Huwal lazeee akharajal lazeena kafaroo min ahlil kitaabi min diyaarihim li awwalil Hashr; maa zanantum any yakhrujoo wa zannooo annahum maa ni'atuhum husoonuhum minal laahi faataahumul laahu min haisu lam yahtasiboo wa qazafa fee quloobihimur ru'ba yukhriboona bu yootahum bi aydeehim wa aydil mu'mineena fa'tabiroo yaaa ulil absaar
Öyle bir mabuttur ki kitap ehlinden kafir olanları, ilk defa toplanmaları için ülkelerinden çıkardı; siz, onların çıkacaklarını hiç sanmazdınız, onlar da şüphesiz ki kaleleri, kendilerini Allah'tan korur sanırlardı. Derken Allah, onların hesaplamadıkları yerden gelip çattı da yüreklerine dehşetli bir korku düşürdü, evlerini, kendi elleriyle ve inananların elleriyle yıkmadalar, artık ibret alın ey can gözü açık olanlar.

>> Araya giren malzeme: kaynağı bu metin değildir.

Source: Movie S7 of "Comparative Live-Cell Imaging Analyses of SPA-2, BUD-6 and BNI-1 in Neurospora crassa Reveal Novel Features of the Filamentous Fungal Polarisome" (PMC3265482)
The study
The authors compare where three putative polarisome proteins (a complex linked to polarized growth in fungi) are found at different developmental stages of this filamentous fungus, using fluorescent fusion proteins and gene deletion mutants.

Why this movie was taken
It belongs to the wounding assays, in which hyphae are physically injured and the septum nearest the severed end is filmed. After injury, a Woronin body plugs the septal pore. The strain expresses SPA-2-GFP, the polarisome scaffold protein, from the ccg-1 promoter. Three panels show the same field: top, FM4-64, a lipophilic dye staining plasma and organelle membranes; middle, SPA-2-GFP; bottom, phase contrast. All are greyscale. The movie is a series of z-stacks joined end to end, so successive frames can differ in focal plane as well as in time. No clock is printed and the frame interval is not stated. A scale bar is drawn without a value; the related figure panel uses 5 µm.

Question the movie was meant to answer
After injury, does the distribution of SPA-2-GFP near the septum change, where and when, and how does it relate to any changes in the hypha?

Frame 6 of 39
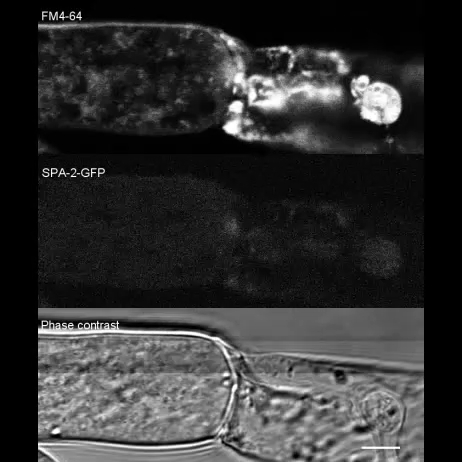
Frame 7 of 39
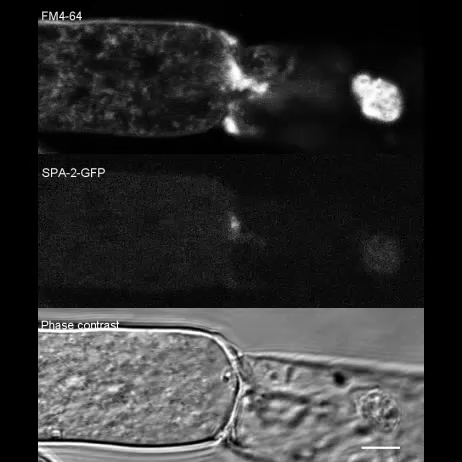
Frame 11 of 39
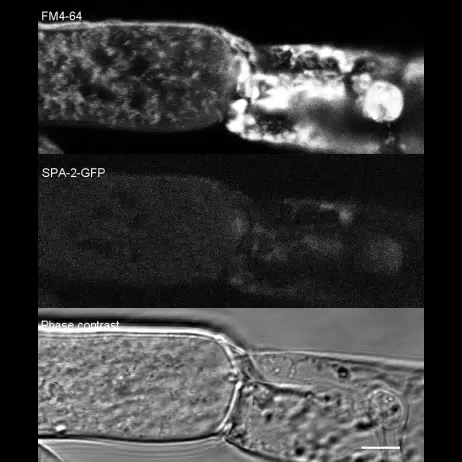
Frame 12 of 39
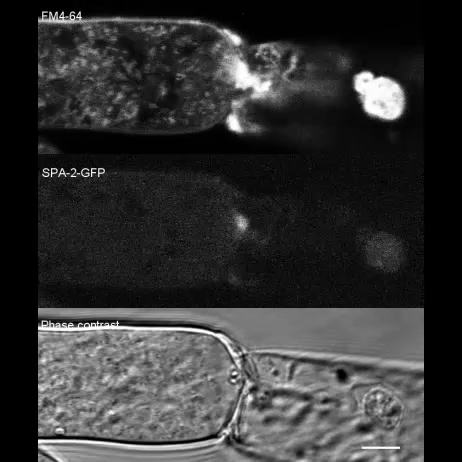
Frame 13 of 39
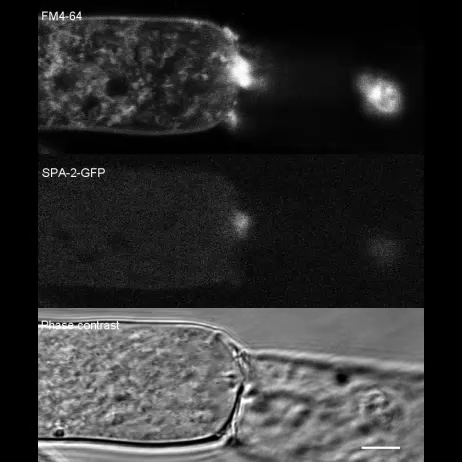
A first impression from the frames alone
SPA-2 marks one small septal site before any lobe is visible, and that site becomes the new apex. Seen: a compact SPA-2-GFP patch sits at mid-septum in frames 6-10 and 12-14 with no lobe. In frames 17-20 it lies farther into the dead compartment, on the front of the first bulge. The dead remnant and lower septal edge are at least as FM4-64-bright yet give weaker GFP-channel signal, so bleed-through is a poor explanation. Inference: a cross-wall that is normally not a growth site is turned into a polarity site before visible outgrowth. The time of recruitment is unknown because frames 1-5 may have missed the depth of the patch.

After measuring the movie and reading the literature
Growth protein marks plugged cross-wall before regrowth
In one cut fungal filament, the growth-organising protein SPA-2 formed a small spot at the plugged cross-wall before any bulge could be seen, and was then on the front of the new tip, as the paper itself reports.

This rests on one hypha: 1 of 1 SPA-2 wounding events. No untagged strain, dye-free repeat or pre-injury frame exists, so onset and cause cannot be tested.

When a Neurospora hypha is cut, the nearest septum is plugged and the surviving compartment soon grows a new hypha through it. The first reader noted that SPA-2-GFP forms one compact spot at mid-septum before any lobe is visible, then sits on the front of the first bulge. The pixels bear this out. In frames 7-10 the spot is 133-182 grey levels above background, against about 11-18 for cytoplasm, and phase contrast shows no lobe. In frames 17-20 a small arc-shaped bulge carries the spot on its front.

Two artefacts could mimic this. The movie joins z-stacks, so I compared frames whose dead-compartment texture matched. After 4-5 px of drift is removed, the spot still advances 10-11 px, about 1.6 µm, from frame 12 to 17. FM4-64 could also leak into the GFP channel. Yet pixels elsewhere that are equally dye-bright never exceed GFP 55 in frames 7-10, 12-13 and 17-20, while the spot is 127-182. In frame 21 the whole lobe is dye-bright but GFP is high only at its front.

Some measurements weaken the case. The dye is clipped at the spot, debris reaches GFP 99 in frame 16, frames 14-15 are weak and lack good comparison pixels, and the same dye check in the BNI-1 movie is only partial. A bulge below about 0.6 µm by frame 12 is not excluded.

GFP at the old site falls to near cytoplasm by frames 21-22, consistent with relocation but not proof that the same molecules move. Among three wounding movies of other proteins, two show plug signal before a lobe; only BNI-1 moves on as SPA-2 does, and BUD-6 keeps a cluster at the plug.

That the septum becomes a polarity site before visible outgrowth is thus supported as localization; causation is untested. It is also the paper's own conclusion. Figure 4D shows this hypha, Figure 4E shows SPA-2 caps on other regrowing tips, the text describes recruitment then relocation, Table 3 says "recruitment to septal plug prior to repolarization", and Figure 15E draws it. The closest other paper opened reports the same order for fimbrin patches. The observation is real and well read, but nothing is left as new.

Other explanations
1. FM4-64 bleed-through or autofluorescence as main source. For: both dyes excited at 488 nm, clipped FM at the spot, debris GFP up to 99. Against: equally FM-bright pixels elsewhere stay at or below 55 in frames 7-10, 12-13 and 17-20; front-only GFP in the lobe. In S11 most FM-bright pixels away from the BNI-1 line give little GFP (median 13-19), but some reach 57-79 against a line of 80-100, so that control is only partial. Likelihood 0.05.
2. Focus or drift explains the forward shift. Against: near-matched texture and net 10-11 px. Likelihood 0.02.
3. Plug SPA-2 serves sealing, and a separate pool makes the tip. For: authors propose a role in plug completion, and BUD-6 has two pools. Against: GFP at the former position falls to near cytoplasm by frames 21-22, but exchange through the cytoplasm would look the same. Likelihood 0.2; it overlaps with the main explanation.
4. A tiny bulge already existed when the spot was first seen. Not excluded. Likelihood 0.2.

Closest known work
PMC3265482 (source, opened): the identical finding in the same hypha; nothing is left as new.
PMC12387980 (passages opened): fimbrin-marked endocytic patches gather as a crescent at the plugged septum of cut N. crassa hyphae, then a tip emerges with an apical cap. Same order, different protein, broader crescent, later collar at about 60 min.
PMC5133687 (passages opened): review citing the source for polarisome proteins at tips; passages returned do not mention the wound case.
PMC3210136 (opened, searched): no match for injury, plug or SPA-2.
PMC10023807 (abstract only): septal pore plugging proteins in Aspergillus oryzae.

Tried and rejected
- GFP-versus-FM regression in the dead compartment: clipping prevents true unmixing, so equally bright pixels were compared instead.
- Automated peak search in late frames jumped to debris or hit the window edge; not used.
- Dating recruitment from frames 1-5: not possible.
- Row-198 profile at frame 31 missed the lobe tip; not used.
- S11 as a dye control: only partial, since some FM-bright pixels reach GFP 57-79; its panel alignment is weak (best correlation 0.37), so it carries little weight.

Maa qata'tum mil leenatin aw taraktumoohaa qaaa'imatan'alaaa usoolihaa fabi iznil laahi wa liyukhziyal faasiqeen
Güzelim hurmalardan kestikleriniz de, kesmeyip öyle boy atmış bir halde bıraktıklarınız da Allah'ın izniyledir gerçekten ve bu da, buyruktan çıkanları horhakir bir hale getirmesi içindir.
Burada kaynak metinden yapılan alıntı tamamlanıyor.